EXERCISE GOAL | In the entries that follow, find the word "merging" and report each line it is on.

EXERCISE INPUTS |
● ● ● ● ●
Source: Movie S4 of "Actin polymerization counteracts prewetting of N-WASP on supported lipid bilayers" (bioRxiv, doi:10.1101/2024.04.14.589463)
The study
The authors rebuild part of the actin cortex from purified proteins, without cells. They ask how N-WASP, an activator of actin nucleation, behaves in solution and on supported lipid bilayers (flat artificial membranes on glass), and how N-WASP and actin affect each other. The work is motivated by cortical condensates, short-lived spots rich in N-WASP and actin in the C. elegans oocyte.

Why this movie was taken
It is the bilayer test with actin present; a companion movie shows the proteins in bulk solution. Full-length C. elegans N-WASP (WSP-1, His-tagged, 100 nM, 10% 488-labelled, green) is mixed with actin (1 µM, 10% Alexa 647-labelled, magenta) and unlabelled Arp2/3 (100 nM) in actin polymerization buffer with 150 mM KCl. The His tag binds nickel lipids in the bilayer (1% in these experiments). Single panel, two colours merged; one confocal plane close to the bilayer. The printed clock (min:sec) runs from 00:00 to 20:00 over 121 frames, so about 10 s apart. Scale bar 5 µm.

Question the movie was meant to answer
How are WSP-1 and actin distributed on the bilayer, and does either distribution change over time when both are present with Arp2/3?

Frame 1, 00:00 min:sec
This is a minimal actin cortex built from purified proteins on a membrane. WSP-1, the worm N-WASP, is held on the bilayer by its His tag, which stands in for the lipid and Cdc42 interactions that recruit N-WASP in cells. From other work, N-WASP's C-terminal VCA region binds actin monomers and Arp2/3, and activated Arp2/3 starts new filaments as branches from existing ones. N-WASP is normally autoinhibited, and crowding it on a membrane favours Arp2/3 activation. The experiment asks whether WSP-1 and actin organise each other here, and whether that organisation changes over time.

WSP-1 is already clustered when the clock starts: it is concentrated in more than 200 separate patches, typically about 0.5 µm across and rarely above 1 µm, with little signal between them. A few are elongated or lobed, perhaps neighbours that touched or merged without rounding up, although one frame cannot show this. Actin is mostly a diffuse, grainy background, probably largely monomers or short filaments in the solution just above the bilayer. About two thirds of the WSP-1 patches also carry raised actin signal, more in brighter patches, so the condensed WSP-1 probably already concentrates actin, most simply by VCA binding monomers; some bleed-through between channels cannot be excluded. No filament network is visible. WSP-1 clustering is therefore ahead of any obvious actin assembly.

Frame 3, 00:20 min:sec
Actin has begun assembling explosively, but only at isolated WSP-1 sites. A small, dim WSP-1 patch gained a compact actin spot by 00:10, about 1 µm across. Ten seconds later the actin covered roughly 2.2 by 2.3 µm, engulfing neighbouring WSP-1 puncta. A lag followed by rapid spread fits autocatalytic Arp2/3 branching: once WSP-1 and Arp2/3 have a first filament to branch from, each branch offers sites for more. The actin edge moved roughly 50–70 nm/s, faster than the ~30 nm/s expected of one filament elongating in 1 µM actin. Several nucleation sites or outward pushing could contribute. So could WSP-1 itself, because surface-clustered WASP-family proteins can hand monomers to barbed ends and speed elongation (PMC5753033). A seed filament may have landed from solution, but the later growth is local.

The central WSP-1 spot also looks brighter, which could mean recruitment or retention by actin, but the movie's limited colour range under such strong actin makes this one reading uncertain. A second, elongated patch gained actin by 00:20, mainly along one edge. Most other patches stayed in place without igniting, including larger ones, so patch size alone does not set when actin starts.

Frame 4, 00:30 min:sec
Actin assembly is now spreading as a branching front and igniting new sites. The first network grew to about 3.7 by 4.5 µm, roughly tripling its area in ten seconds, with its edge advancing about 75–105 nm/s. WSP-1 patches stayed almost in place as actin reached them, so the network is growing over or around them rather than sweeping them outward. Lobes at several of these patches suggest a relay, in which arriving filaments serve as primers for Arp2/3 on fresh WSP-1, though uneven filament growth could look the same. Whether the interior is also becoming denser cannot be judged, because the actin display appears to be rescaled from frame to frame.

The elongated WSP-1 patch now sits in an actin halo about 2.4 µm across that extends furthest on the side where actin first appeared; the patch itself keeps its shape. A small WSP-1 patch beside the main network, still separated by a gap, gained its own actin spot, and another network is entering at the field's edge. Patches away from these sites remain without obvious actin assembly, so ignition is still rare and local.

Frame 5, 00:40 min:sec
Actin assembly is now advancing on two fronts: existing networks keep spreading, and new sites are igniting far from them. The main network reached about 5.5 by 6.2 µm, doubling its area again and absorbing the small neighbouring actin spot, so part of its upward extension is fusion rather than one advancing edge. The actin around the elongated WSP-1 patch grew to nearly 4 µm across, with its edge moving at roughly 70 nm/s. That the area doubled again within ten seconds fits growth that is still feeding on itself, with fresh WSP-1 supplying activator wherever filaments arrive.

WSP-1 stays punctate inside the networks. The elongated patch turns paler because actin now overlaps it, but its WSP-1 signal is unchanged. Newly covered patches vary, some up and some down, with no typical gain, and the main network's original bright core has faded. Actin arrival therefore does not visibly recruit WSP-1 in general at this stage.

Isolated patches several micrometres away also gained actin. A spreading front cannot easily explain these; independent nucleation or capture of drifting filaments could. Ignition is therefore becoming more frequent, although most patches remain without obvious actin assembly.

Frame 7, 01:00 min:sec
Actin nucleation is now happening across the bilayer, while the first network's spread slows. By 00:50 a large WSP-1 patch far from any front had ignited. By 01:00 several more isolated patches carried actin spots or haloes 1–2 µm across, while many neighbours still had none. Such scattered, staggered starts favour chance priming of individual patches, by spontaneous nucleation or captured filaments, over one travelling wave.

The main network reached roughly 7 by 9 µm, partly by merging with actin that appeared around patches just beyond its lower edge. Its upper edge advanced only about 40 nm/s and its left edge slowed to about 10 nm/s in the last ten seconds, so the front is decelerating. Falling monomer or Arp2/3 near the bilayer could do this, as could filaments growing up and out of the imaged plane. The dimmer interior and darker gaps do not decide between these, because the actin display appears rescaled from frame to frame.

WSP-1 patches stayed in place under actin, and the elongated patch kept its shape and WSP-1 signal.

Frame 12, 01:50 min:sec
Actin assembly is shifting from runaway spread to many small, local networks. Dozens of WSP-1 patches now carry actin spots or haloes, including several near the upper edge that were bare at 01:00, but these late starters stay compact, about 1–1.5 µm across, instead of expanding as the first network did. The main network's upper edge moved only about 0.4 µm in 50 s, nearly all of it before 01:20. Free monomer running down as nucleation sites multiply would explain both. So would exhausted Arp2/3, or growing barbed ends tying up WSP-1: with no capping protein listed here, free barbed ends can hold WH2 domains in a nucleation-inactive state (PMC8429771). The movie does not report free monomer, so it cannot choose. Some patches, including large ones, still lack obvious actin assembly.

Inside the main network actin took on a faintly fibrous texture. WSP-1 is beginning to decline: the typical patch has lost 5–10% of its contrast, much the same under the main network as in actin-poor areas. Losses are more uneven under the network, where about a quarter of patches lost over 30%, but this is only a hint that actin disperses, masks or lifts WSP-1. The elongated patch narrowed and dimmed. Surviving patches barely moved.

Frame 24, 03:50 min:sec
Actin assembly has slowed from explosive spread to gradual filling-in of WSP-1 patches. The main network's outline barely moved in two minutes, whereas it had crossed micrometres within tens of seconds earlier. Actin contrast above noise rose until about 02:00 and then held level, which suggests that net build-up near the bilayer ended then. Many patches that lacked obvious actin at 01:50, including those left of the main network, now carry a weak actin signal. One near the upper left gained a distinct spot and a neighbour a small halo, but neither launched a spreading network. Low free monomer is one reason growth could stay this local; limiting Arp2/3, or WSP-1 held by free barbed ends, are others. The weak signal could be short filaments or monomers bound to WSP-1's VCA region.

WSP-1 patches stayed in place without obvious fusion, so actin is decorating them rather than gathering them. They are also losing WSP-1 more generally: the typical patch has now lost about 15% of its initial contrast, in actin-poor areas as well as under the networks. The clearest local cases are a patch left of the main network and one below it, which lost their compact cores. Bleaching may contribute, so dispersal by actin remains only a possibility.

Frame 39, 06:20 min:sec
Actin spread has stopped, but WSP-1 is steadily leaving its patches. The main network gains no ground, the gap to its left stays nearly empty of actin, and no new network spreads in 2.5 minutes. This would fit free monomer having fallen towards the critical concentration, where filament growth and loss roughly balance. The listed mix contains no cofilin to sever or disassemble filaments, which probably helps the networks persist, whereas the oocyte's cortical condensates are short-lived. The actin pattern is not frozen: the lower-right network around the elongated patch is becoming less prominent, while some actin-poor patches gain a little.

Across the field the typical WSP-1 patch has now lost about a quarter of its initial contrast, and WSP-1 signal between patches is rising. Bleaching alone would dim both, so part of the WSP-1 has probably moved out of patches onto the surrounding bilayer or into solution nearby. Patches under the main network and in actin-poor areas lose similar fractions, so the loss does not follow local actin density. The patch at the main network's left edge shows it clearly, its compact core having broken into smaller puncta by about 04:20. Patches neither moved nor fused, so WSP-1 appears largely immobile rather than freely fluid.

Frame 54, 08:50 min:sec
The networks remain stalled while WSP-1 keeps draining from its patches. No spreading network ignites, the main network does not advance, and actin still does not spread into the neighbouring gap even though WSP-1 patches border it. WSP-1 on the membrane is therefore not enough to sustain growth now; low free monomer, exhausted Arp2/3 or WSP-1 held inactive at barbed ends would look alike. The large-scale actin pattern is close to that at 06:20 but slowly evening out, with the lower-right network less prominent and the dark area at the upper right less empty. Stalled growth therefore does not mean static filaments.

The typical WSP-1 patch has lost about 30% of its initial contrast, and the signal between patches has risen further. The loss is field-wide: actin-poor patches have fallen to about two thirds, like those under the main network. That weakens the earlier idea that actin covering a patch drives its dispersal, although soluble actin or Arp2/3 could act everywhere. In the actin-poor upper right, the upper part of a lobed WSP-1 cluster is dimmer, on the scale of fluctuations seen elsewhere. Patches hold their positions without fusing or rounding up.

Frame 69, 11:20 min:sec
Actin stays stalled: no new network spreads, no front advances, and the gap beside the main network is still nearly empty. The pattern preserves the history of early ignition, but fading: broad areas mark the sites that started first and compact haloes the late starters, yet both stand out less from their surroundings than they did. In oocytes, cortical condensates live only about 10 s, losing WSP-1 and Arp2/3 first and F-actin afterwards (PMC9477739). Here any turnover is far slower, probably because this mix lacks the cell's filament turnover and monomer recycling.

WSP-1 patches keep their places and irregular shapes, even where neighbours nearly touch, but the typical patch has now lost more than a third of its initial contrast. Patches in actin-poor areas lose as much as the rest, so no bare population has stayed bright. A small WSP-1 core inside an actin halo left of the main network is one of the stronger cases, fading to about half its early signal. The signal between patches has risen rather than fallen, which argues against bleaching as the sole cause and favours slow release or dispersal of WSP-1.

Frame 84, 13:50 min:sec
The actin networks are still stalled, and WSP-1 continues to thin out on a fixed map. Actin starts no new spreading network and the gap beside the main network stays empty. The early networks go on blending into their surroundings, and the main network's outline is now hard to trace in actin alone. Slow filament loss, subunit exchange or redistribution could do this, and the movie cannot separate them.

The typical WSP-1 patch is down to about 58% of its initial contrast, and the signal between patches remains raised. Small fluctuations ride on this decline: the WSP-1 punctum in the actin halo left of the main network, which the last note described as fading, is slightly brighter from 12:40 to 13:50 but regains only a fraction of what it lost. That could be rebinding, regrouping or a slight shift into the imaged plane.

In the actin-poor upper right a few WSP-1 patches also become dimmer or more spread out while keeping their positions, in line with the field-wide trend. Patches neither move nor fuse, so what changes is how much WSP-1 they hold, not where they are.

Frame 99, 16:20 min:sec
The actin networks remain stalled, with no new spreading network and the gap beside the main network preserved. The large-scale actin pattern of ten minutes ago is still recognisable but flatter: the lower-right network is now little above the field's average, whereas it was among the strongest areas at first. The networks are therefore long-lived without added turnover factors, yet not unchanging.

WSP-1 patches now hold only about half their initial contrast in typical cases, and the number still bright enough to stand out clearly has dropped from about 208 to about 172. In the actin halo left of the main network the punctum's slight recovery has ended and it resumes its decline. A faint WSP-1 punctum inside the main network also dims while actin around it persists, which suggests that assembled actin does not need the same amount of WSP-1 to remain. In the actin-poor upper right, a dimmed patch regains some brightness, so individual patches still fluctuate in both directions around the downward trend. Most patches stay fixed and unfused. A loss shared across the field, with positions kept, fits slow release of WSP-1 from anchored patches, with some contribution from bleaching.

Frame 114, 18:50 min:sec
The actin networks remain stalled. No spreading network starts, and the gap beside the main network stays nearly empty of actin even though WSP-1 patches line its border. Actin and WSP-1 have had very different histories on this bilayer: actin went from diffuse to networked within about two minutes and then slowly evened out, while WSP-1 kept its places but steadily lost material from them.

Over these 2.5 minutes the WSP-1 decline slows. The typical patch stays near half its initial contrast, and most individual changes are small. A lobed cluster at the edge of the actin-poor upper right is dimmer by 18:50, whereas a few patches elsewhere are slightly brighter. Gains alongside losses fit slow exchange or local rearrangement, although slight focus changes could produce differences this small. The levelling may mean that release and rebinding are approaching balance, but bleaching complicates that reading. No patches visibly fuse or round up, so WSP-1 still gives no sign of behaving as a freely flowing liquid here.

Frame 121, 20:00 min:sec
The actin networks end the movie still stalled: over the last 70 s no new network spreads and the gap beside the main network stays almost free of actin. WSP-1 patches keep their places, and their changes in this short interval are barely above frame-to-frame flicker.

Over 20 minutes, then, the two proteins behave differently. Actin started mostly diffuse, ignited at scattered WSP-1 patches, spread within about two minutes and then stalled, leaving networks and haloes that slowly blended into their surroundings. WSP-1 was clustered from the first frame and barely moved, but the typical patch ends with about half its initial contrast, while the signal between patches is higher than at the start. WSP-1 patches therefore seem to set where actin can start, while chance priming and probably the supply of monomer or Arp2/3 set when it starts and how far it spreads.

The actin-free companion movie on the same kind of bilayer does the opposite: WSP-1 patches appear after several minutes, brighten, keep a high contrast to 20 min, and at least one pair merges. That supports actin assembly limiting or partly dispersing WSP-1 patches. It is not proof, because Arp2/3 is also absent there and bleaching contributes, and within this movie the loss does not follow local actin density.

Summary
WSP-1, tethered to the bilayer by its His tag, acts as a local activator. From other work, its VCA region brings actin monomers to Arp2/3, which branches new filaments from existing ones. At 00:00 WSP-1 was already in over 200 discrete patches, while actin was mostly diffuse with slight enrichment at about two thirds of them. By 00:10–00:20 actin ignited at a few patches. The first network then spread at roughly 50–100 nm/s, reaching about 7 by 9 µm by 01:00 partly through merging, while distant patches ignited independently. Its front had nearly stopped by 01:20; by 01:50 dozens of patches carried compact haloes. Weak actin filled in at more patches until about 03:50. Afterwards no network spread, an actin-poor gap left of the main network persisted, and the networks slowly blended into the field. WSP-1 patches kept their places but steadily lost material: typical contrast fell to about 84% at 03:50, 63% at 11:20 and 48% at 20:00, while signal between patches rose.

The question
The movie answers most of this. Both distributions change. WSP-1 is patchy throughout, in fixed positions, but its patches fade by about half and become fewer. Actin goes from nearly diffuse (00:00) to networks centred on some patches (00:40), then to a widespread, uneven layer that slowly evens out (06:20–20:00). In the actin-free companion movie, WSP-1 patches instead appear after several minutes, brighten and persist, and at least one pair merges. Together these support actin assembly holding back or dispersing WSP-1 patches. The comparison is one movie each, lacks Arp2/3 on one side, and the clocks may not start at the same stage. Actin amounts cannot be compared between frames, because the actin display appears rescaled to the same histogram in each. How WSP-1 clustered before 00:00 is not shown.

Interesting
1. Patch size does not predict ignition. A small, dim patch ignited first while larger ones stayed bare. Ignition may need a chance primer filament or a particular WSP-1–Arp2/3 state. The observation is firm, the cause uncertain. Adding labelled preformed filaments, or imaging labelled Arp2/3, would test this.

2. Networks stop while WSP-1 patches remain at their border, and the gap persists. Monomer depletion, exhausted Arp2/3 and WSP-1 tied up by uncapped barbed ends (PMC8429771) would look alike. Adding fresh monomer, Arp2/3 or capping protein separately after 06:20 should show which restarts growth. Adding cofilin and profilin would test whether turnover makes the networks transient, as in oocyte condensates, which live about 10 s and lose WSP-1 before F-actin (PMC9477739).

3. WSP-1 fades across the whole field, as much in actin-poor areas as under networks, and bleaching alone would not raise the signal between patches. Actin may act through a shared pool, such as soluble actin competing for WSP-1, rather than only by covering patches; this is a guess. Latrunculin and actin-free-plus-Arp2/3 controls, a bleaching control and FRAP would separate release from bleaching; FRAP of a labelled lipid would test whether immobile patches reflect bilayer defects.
● ● ● ● ●
THE ANSWER |
The main network reached roughly 7 by 9 µm, partly by merging with actin that appeared around patches just beyond its lower edge. Its upper edge advanced only about 40 nm/s and its left edge slowed to about 10 nm/s in the last ten seconds, so the front is decelerating. Falling monomer or Arp2/3 near the bilayer could do this, as could filaments growing up and out of the imaged plane. The dimmer interior and darker gaps do not decide between these, because the actin display appears rescaled from frame to frame.
WSP-1, tethered to the bilayer by its His tag, acts as a local activator. From other work, its VCA region brings actin monomers to Arp2/3, which branches new filaments from existing ones. At 00:00 WSP-1 was already in over 200 discrete patches, while actin was mostly diffuse with slight enrichment at about two thirds of them. By 00:10–00:20 actin ignited at a few patches. The first network then spread at roughly 50–100 nm/s, reaching about 7 by 9 µm by 01:00 partly through merging, while distant patches ignited independently. Its front had nearly stopped by 01:20; by 01:50 dozens of patches carried compact haloes. Weak actin filled in at more patches until about 03:50. Afterwards no network spread, an actin-poor gap left of the main network persisted, and the networks slowly blended into the field. WSP-1 patches kept their places but steadily lost material: typical contrast fell to about 84% at 03:50, 63% at 11:20 and 48% at 20:00, while signal between patches rose.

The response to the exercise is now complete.